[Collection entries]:
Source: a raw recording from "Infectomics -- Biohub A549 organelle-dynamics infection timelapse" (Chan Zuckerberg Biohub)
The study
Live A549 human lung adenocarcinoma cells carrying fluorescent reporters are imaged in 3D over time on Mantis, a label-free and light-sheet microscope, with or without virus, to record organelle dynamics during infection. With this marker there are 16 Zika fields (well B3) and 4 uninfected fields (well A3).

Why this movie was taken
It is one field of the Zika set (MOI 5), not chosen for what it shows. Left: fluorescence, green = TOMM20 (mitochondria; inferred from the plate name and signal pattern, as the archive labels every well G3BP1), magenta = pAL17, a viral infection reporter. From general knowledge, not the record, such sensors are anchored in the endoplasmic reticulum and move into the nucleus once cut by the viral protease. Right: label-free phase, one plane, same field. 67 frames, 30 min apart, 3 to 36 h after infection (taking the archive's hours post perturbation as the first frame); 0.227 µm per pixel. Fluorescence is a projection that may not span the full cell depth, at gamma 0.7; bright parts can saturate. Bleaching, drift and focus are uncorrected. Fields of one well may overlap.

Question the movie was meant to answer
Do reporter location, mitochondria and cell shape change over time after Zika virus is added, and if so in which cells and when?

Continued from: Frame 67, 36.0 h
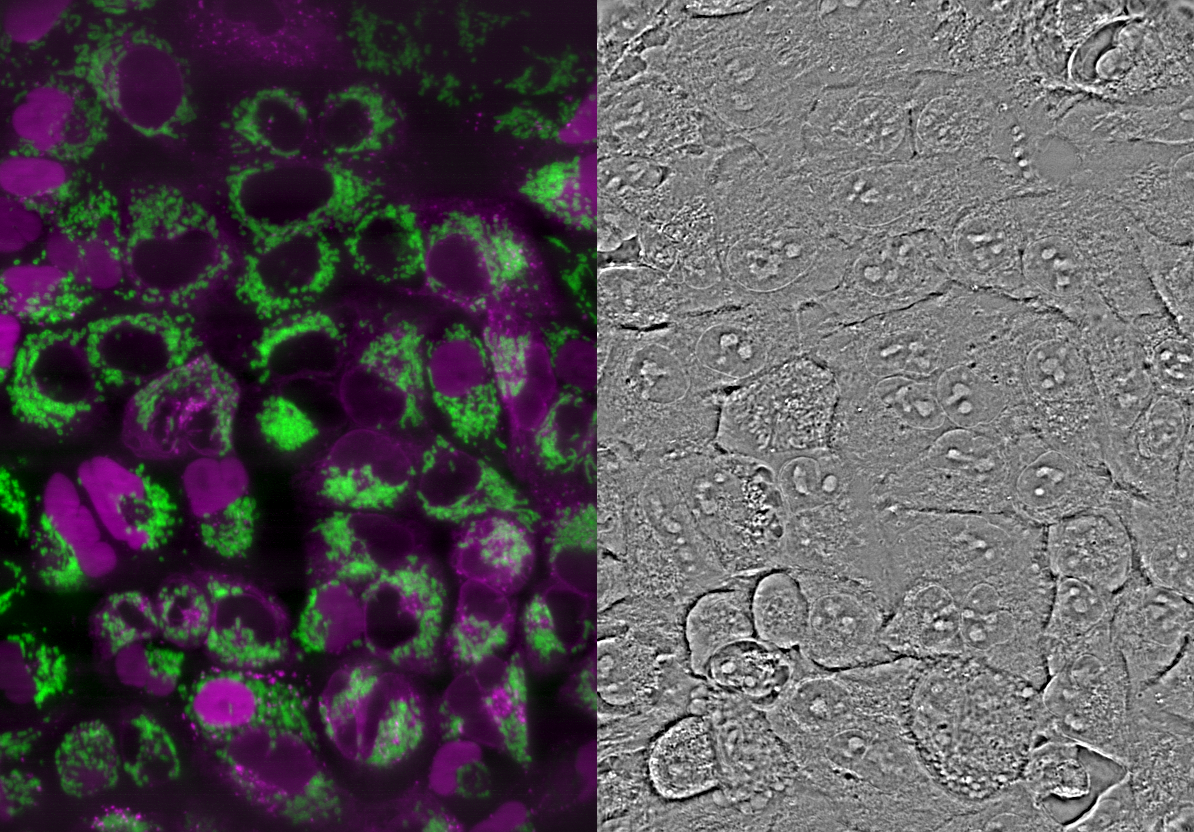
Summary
Zika RNA is translated at the ER, and the viral protease should free ER-anchored pAL17 to enter nuclei. At 3 to 13.5 h pAL17 mainly marks nuclear envelopes, cytoplasm and puncta, with a variable nuclear baseline. An upper-left edge nucleus then begins to fill at about 14 to 16 h, and a lower-cluster nucleus follows from about 17 h and becomes the brightest. By 27 h about a dozen nuclei, most on the left, stand evenly above their own cytoplasm, and about fifteen by 36 h. They brighten while the cytoplasm around them dims.

Meanwhile the sheet closes its gaps by migration and keeps dividing: about fifteen cells yield daughters between 8.5 and 36 h. TOMM20 networks reorganize at mitosis but rarely collapse. One lower-left cell, rounded from 3 h, blebs and smooths repeatedly, and several cells contract late.

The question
Yes for reporter location, in a subset of cells. The first rises come at 14 to 19 h; the lobed-nucleus cell and the daughters of the 15.5 h division climb mainly from 20 to 30 h. Other nuclei, notably in the upper centre, stay dark inside TOMM20 rings. Three uninfected fields imaged the same way show no comparable spread: nuclei mostly darken relative to cytoplasm, and counts of filled-looking nuclei do not climb as they do here. A second field of the Zika well shows the same rise from about 15 to 20 h. This matches protease-cleaved nuclear reporters in infected A549 and other cells (PMC5850402, PMC9640912), so viral protease activity is now the likeliest cause, though there is no viral stain. Mitochondria and cell shape change mostly with division and migration. Late contraction and blebbing (32 to 36 h) affect some reporter-filled cells, but other cells too, so a link to infection is unproven.

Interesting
1. Reporter-filled nuclei lie beside dark ones despite MOI 5. Both daughters of one cell that divided at 15.5 h fill together, and the multilobed nuclei of the upper-left group, probably sisters, do too. This could reflect infection before division, shared state, or local spread. The difference is fairly certain, the cause is not. Track lineages, then stain the same cells for NS3 or double-stranded RNA.

2. A reporter-positive cell divides: in the upper left, nuclear pAL17 floods the cell at 32 h, two bodies appear at 33.5 h, and both nuclei refill from 34 h. Cells with viral protease activity can apparently still cycle and pass freed reporter to both daughters. I am confident of the division, less of infection. Compare mitotic rates in reporter-positive, reporter-negative and uninfected cells, with viral staining.

3. Reporter-filled cells survive long here. The lower-cluster cell stays spread for about 19 h after its nucleus began to fill, whereas with a similar reporter in A549 cells more than half died within 16 h of nuclear entry (PMC5850402). Virus strain, dose or reporter sensitivity could explain this. The survival is clear, the comparison loose. Image beyond 36 h with a caspase sensor and follow the reporter-filled cells that contract late.

[TASK DESCRIPTION]:
Give an exact copy of the entries, excluding all pictures.

[FINISHED TASK]:
Source: a raw recording from "Infectomics -- Biohub A549 organelle-dynamics infection timelapse" (Chan Zuckerberg Biohub)
The study
Live A549 human lung adenocarcinoma cells carrying fluorescent reporters are imaged in 3D over time on Mantis, a label-free and light-sheet microscope, with or without virus, to record organelle dynamics during infection. With this marker there are 16 Zika fields (well B3) and 4 uninfected fields (well A3).

Why this movie was taken
It is one field of the Zika set (MOI 5), not chosen for what it shows. Left: fluorescence, green = TOMM20 (mitochondria; inferred from the plate name and signal pattern, as the archive labels every well G3BP1), magenta = pAL17, a viral infection reporter. From general knowledge, not the record, such sensors are anchored in the endoplasmic reticulum and move into the nucleus once cut by the viral protease. Right: label-free phase, one plane, same field. 67 frames, 30 min apart, 3 to 36 h after infection (taking the archive's hours post perturbation as the first frame); 0.227 µm per pixel. Fluorescence is a projection that may not span the full cell depth, at gamma 0.7; bright parts can saturate. Bleaching, drift and focus are uncorrected. Fields of one well may overlap.

Question the movie was meant to answer
Do reporter location, mitochondria and cell shape change over time after Zika virus is added, and if so in which cells and when?

Continued from: Frame 67, 36.0 h
Summary
Zika RNA is translated at the ER, and the viral protease should free ER-anchored pAL17 to enter nuclei. At 3 to 13.5 h pAL17 mainly marks nuclear envelopes, cytoplasm and puncta, with a variable nuclear baseline. An upper-left edge nucleus then begins to fill at about 14 to 16 h, and a lower-cluster nucleus follows from about 17 h and becomes the brightest. By 27 h about a dozen nuclei, most on the left, stand evenly above their own cytoplasm, and about fifteen by 36 h. They brighten while the cytoplasm around them dims.

Meanwhile the sheet closes its gaps by migration and keeps dividing: about fifteen cells yield daughters between 8.5 and 36 h. TOMM20 networks reorganize at mitosis but rarely collapse. One lower-left cell, rounded from 3 h, blebs and smooths repeatedly, and several cells contract late.

The question
Yes for reporter location, in a subset of cells. The first rises come at 14 to 19 h; the lobed-nucleus cell and the daughters of the 15.5 h division climb mainly from 20 to 30 h. Other nuclei, notably in the upper centre, stay dark inside TOMM20 rings. Three uninfected fields imaged the same way show no comparable spread: nuclei mostly darken relative to cytoplasm, and counts of filled-looking nuclei do not climb as they do here. A second field of the Zika well shows the same rise from about 15 to 20 h. This matches protease-cleaved nuclear reporters in infected A549 and other cells (PMC5850402, PMC9640912), so viral protease activity is now the likeliest cause, though there is no viral stain. Mitochondria and cell shape change mostly with division and migration. Late contraction and blebbing (32 to 36 h) affect some reporter-filled cells, but other cells too, so a link to infection is unproven.

Interesting
1. Reporter-filled nuclei lie beside dark ones despite MOI 5. Both daughters of one cell that divided at 15.5 h fill together, and the multilobed nuclei of the upper-left group, probably sisters, do too. This could reflect infection before division, shared state, or local spread. The difference is fairly certain, the cause is not. Track lineages, then stain the same cells for NS3 or double-stranded RNA.

2. A reporter-positive cell divides: in the upper left, nuclear pAL17 floods the cell at 32 h, two bodies appear at 33.5 h, and both nuclei refill from 34 h. Cells with viral protease activity can apparently still cycle and pass freed reporter to both daughters. I am confident of the division, less of infection. Compare mitotic rates in reporter-positive, reporter-negative and uninfected cells, with viral staining.

3. Reporter-filled cells survive long here. The lower-cluster cell stays spread for about 19 h after its nucleus began to fill, whereas with a similar reporter in A549 cells more than half died within 16 h of nuclear entry (PMC5850402). Virus strain, dose or reporter sensitivity could explain this. The survival is clear, the comparison loose. Image beyond 36 h with a caspase sensor and follow the reporter-filled cells that contract late.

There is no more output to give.